Excerpted records.
-=-=-

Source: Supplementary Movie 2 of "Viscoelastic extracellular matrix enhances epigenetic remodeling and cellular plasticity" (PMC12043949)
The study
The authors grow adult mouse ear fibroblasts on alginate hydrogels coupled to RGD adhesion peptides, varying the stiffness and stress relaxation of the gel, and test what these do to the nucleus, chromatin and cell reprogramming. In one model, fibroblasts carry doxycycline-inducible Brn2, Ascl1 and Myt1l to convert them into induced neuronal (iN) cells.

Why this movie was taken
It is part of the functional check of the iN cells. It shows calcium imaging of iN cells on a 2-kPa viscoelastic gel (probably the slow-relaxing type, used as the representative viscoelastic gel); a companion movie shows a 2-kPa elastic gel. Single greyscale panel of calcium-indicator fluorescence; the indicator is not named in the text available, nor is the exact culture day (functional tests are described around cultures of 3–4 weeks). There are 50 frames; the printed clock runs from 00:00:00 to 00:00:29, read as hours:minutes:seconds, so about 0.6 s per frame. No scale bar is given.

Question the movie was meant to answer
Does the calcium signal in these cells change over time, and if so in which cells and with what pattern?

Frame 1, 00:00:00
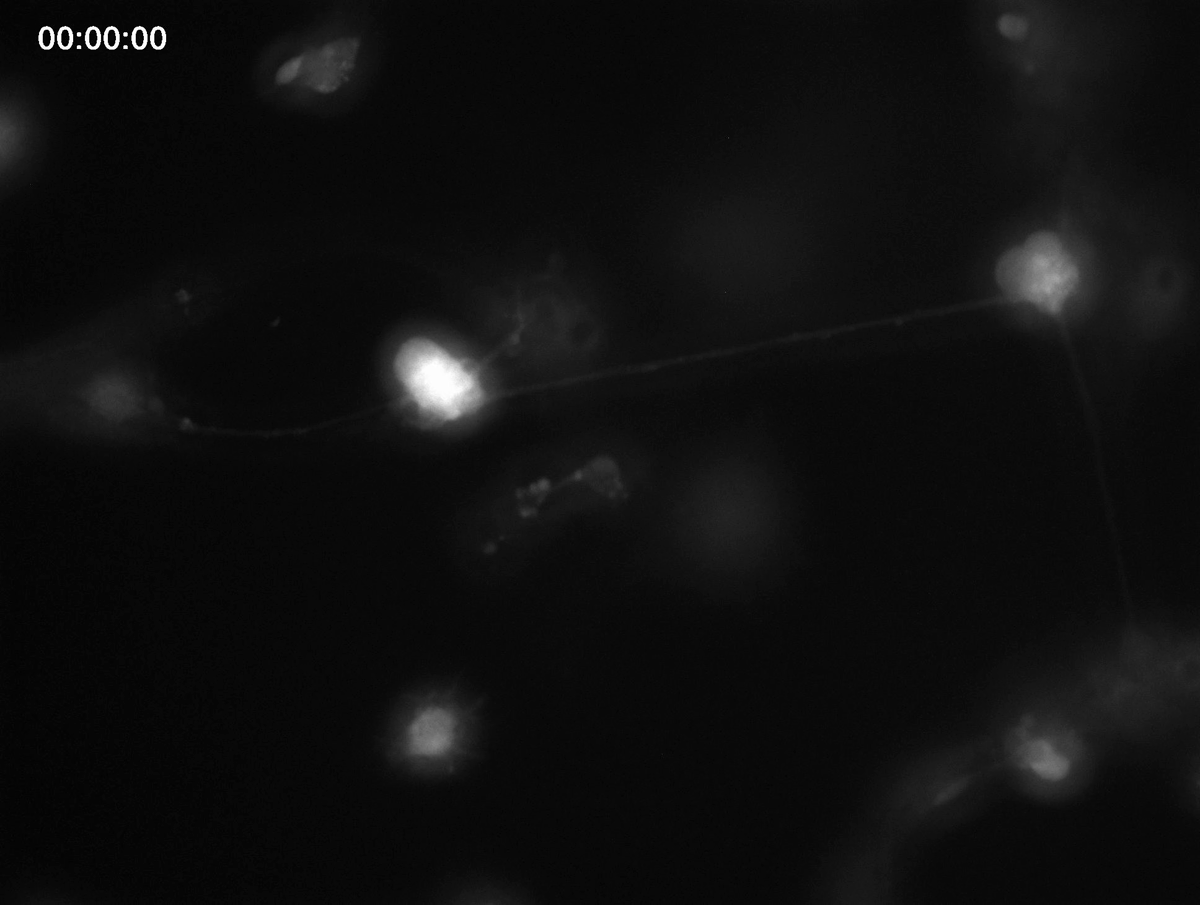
These are adult ear fibroblasts that Ascl1, Brn2 and Myt1l have been pushing toward a neuronal fate on a soft, stress-relaxing gel. Ascl1 is known from other work to open neuronal genes, with Brn2 and Myt1l supporting maturation and silencing of other fates. A working neuron holds cytosolic calcium near 100 nM; firing opens voltage-gated channels, calcium rushes in within milliseconds, and pumps and exchangers clear it over a second or so. At 0.6 s per frame, the indicator can report such transients but not single spikes, and store release in remaining fibroblasts could also raise calcium, usually more slowly.

At the start, several cells already have neuron-like form. The brightest has a compact soma and thin processes; one long, taut neurite spans the gap to a rounded, lobed soma or small cluster, from which another runs toward the cells below it. Which cell grew each neurite, and whether they form synapses, cannot be told. A separate round cell shows only short projections, while the beaded, fragmented cell near the bright soma is probably unhealthy. Faint, broad cells may be incompletely converted or out of focus.

The bright soma may be high in calcium, or simply thicker or more heavily loaded with indicator; only change over time will distinguish these.

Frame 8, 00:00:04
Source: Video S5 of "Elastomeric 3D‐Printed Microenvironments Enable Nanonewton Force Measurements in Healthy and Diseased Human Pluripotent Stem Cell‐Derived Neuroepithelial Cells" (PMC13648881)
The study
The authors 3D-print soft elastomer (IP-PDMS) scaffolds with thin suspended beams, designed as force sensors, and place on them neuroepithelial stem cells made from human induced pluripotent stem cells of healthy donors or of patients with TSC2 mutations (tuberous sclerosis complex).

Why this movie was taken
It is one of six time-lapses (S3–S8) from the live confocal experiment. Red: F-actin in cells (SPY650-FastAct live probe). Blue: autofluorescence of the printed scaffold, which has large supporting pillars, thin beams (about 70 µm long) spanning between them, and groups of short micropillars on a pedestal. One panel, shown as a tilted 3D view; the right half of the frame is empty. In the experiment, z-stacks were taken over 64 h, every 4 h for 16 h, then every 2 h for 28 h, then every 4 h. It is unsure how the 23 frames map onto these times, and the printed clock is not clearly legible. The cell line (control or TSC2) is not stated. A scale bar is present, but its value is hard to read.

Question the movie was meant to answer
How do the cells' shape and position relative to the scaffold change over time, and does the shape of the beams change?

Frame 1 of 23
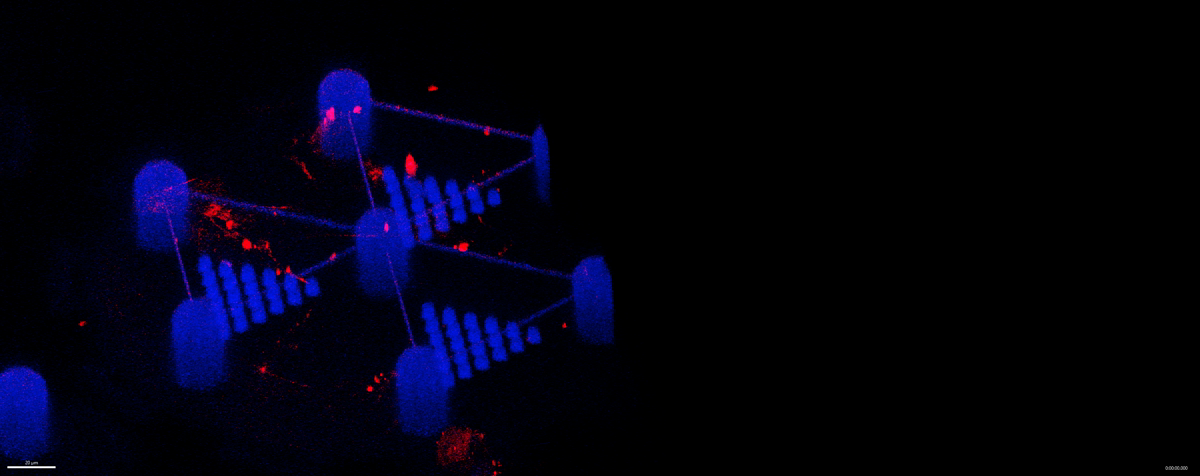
Neuroepithelial stem cells, the human precursors of neurons and glia, are settling on a soft elastomer scaffold that can report their pull. Such cells normally grip a surface through integrin adhesions, push out actin-rich protrusions, and contract actomyosin against those anchors; a thin beam suspended between pillars should bend if that force is large enough. TSC2 normally restrains mTORC1, and in mouse fibroblasts its loss gives rounder cells with abundant stress fibres (PMC4216017), which is one reason to compare patient and control cells, although the line here is not stated. The experiment asks how cells reshape and reposition over about 64 h, and whether they deform the beams.

At the start, the cells have barely colonised the structure. FastAct marks F-actin in small, compact foci on a few pillars, on the tip of one micropillar and at isolated points along beams, probably rounded cells, cell fragments or local adhesions. A looser trail with fine streaks seems to join the left pillar to the nearest micropillars, but the companion view from above places most of it on the base behind that pillar, probably a cell spreading there with thin processes. A broader, grainy patch beyond the front pillar may be a spread cell or a cluster. Incomplete probe uptake could hide other cells. The beams are straight to within a few tenths of a micrometre, so no cell is visibly bending one yet, and this gives the reference for later deflection.

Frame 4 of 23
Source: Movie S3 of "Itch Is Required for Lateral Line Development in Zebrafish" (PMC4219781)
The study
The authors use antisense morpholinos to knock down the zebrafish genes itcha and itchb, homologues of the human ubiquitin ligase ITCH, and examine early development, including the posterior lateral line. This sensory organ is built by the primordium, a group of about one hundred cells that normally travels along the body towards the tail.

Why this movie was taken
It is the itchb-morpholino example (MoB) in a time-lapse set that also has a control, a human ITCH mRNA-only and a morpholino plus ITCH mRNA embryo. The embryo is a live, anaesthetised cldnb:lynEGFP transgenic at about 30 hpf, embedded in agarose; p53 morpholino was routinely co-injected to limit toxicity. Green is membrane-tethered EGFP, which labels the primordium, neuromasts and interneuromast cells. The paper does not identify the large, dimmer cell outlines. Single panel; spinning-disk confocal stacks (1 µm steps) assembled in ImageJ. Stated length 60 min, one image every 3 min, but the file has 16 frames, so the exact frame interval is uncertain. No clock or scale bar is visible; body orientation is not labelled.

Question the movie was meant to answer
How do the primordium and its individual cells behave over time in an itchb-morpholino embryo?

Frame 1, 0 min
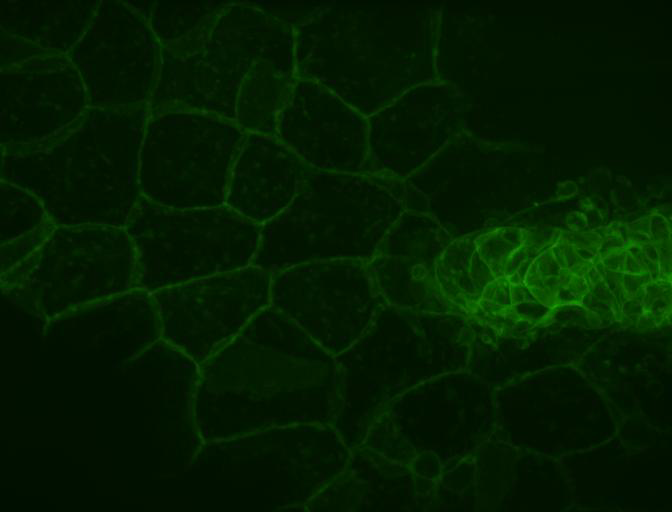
The posterior lateral line primordium is a cohesive cluster of about a hundred cells that normally crawls beneath the skin toward the tail. From other work, its leading cells follow a Cxcl12a track using the receptor Cxcr4b, while Cxcr7b at the rear removes the ligand and so keeps the guidance cue polarised. Behind the front, FGF signalling gathers cells into apically constricted rosettes that are later deposited as neuromasts. In human cells ITCH ubiquitinates CXCR4 and sends it for degradation, so losing itchb could plausibly disturb guidance. Whether that happens here is what the movie must test, and receptor levels are not visible.

At this moment the primordium is still a cohesive, densely packed tissue, its membranes outlined by lynEGFP. Membranes converge at several points, which suggests rosettes, although stacked cells overlapping in projection could look similar. The one end in view is probably the leading front, because in the similarly framed sibling embryos this end leads. Small rounded membrane bodies fringe both flanks, and one thin process runs along a margin to a looped tip. The siblings' flanks are almost free of such bodies, so these may be blebs or fragments of stressed or dying cells in this embryo. The large, dim polygonal cells are probably the overlying outer skin (periderm), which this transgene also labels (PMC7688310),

-=-=-

All the records above must be retyped exactly, except for their pictures.

Source: Supplementary Movie 2 of "Viscoelastic extracellular matrix enhances epigenetic remodeling and cellular plasticity" (PMC12043949)
The study
The authors grow adult mouse ear fibroblasts on alginate hydrogels coupled to RGD adhesion peptides, varying the stiffness and stress relaxation of the gel, and test what these do to the nucleus, chromatin and cell reprogramming. In one model, fibroblasts carry doxycycline-inducible Brn2, Ascl1 and Myt1l to convert them into induced neuronal (iN) cells.

Why this movie was taken
It is part of the functional check of the iN cells. It shows calcium imaging of iN cells on a 2-kPa viscoelastic gel (probably the slow-relaxing type, used as the representative viscoelastic gel); a companion movie shows a 2-kPa elastic gel. Single greyscale panel of calcium-indicator fluorescence; the indicator is not named in the text available, nor is the exact culture day (functional tests are described around cultures of 3–4 weeks). There are 50 frames; the printed clock runs from 00:00:00 to 00:00:29, read as hours:minutes:seconds, so about 0.6 s per frame. No scale bar is given.

Question the movie was meant to answer
Does the calcium signal in these cells change over time, and if so in which cells and with what pattern?

Frame 1, 00:00:00
These are adult ear fibroblasts that Ascl1, Brn2 and Myt1l have been pushing toward a neuronal fate on a soft, stress-relaxing gel. Ascl1 is known from other work to open neuronal genes, with Brn2 and Myt1l supporting maturation and silencing of other fates. A working neuron holds cytosolic calcium near 100 nM; firing opens voltage-gated channels, calcium rushes in within milliseconds, and pumps and exchangers clear it over a second or so. At 0.6 s per frame, the indicator can report such transients but not single spikes, and store release in remaining fibroblasts could also raise calcium, usually more slowly.

At the start, several cells already have neuron-like form. The brightest has a compact soma and thin processes; one long, taut neurite spans the gap to a rounded, lobed soma or small cluster, from which another runs toward the cells below it. Which cell grew each neurite, and whether they form synapses, cannot be told. A separate round cell shows only short projections, while the beaded, fragmented cell near the bright soma is probably unhealthy. Faint, broad cells may be incompletely converted or out of focus.

The bright soma may be high in calcium, or simply thicker or more heavily loaded with indicator; only change over time will distinguish these.

Frame 8, 00:00:04
Source: Video S5 of "Elastomeric 3D‐Printed Microenvironments Enable Nanonewton Force Measurements in Healthy and Diseased Human Pluripotent Stem Cell‐Derived Neuroepithelial Cells" (PMC13648881)
The study
The authors 3D-print soft elastomer (IP-PDMS) scaffolds with thin suspended beams, designed as force sensors, and place on them neuroepithelial stem cells made from human induced pluripotent stem cells of healthy donors or of patients with TSC2 mutations (tuberous sclerosis complex).

Why this movie was taken
It is one of six time-lapses (S3–S8) from the live confocal experiment. Red: F-actin in cells (SPY650-FastAct live probe). Blue: autofluorescence of the printed scaffold, which has large supporting pillars, thin beams (about 70 µm long) spanning between them, and groups of short micropillars on a pedestal. One panel, shown as a tilted 3D view; the right half of the frame is empty. In the experiment, z-stacks were taken over 64 h, every 4 h for 16 h, then every 2 h for 28 h, then every 4 h. It is unsure how the 23 frames map onto these times, and the printed clock is not clearly legible. The cell line (control or TSC2) is not stated. A scale bar is present, but its value is hard to read.

Question the movie was meant to answer
How do the cells' shape and position relative to the scaffold change over time, and does the shape of the beams change?

Frame 1 of 23
Neuroepithelial stem cells, the human precursors of neurons and glia, are settling on a soft elastomer scaffold that can report their pull. Such cells normally grip a surface through integrin adhesions, push out actin-rich protrusions, and contract actomyosin against those anchors; a thin beam suspended between pillars should bend if that force is large enough. TSC2 normally restrains mTORC1, and in mouse fibroblasts its loss gives rounder cells with abundant stress fibres (PMC4216017), which is one reason to compare patient and control cells, although the line here is not stated. The experiment asks how cells reshape and reposition over about 64 h, and whether they deform the beams.

At the start, the cells have barely colonised the structure. FastAct marks F-actin in small, compact foci on a few pillars, on the tip of one micropillar and at isolated points along beams, probably rounded cells, cell fragments or local adhesions. A looser trail with fine streaks seems to join the left pillar to the nearest micropillars, but the companion view from above places most of it on the base behind that pillar, probably a cell spreading there with thin processes. A broader, grainy patch beyond the front pillar may be a spread cell or a cluster. Incomplete probe uptake could hide other cells. The beams are straight to within a few tenths of a micrometre, so no cell is visibly bending one yet, and this gives the reference for later deflection.

Frame 4 of 23
Source: Movie S3 of "Itch Is Required for Lateral Line Development in Zebrafish" (PMC4219781)
The study
The authors use antisense morpholinos to knock down the zebrafish genes itcha and itchb, homologues of the human ubiquitin ligase ITCH, and examine early development, including the posterior lateral line. This sensory organ is built by the primordium, a group of about one hundred cells that normally travels along the body towards the tail.

Why this movie was taken
It is the itchb-morpholino example (MoB) in a time-lapse set that also has a control, a human ITCH mRNA-only and a morpholino plus ITCH mRNA embryo. The embryo is a live, anaesthetised cldnb:lynEGFP transgenic at about 30 hpf, embedded in agarose; p53 morpholino was routinely co-injected to limit toxicity. Green is membrane-tethered EGFP, which labels the primordium, neuromasts and interneuromast cells. The paper does not identify the large, dimmer cell outlines. Single panel; spinning-disk confocal stacks (1 µm steps) assembled in ImageJ. Stated length 60 min, one image every 3 min, but the file has 16 frames, so the exact frame interval is uncertain. No clock or scale bar is visible; body orientation is not labelled.

Question the movie was meant to answer
How do the primordium and its individual cells behave over time in an itchb-morpholino embryo?

Frame 1, 0 min
The posterior lateral line primordium is a cohesive cluster of about a hundred cells that normally crawls beneath the skin toward the tail. From other work, its leading cells follow a Cxcl12a track using the receptor Cxcr4b, while Cxcr7b at the rear removes the ligand and so keeps the guidance cue polarised. Behind the front, FGF signalling gathers cells into apically constricted rosettes that are later deposited as neuromasts. In human cells ITCH ubiquitinates CXCR4 and sends it for degradation, so losing itchb could plausibly disturb guidance. Whether that happens here is what the movie must test, and receptor levels are not visible.

At this moment the primordium is still a cohesive, densely packed tissue, its membranes outlined by lynEGFP. Membranes converge at several points, which suggests rosettes, although stacked cells overlapping in projection could look similar. The one end in view is probably the leading front, because in the similarly framed sibling embryos this end leads. Small rounded membrane bodies fringe both flanks, and one thin process runs along a margin to a looped tip. The siblings' flanks are almost free of such bodies, so these may be blebs or fragments of stressed or dying cells in this embryo. The large, dim polygonal cells are probably the overlying outer skin (periderm), which this transgene also labels (PMC7688310),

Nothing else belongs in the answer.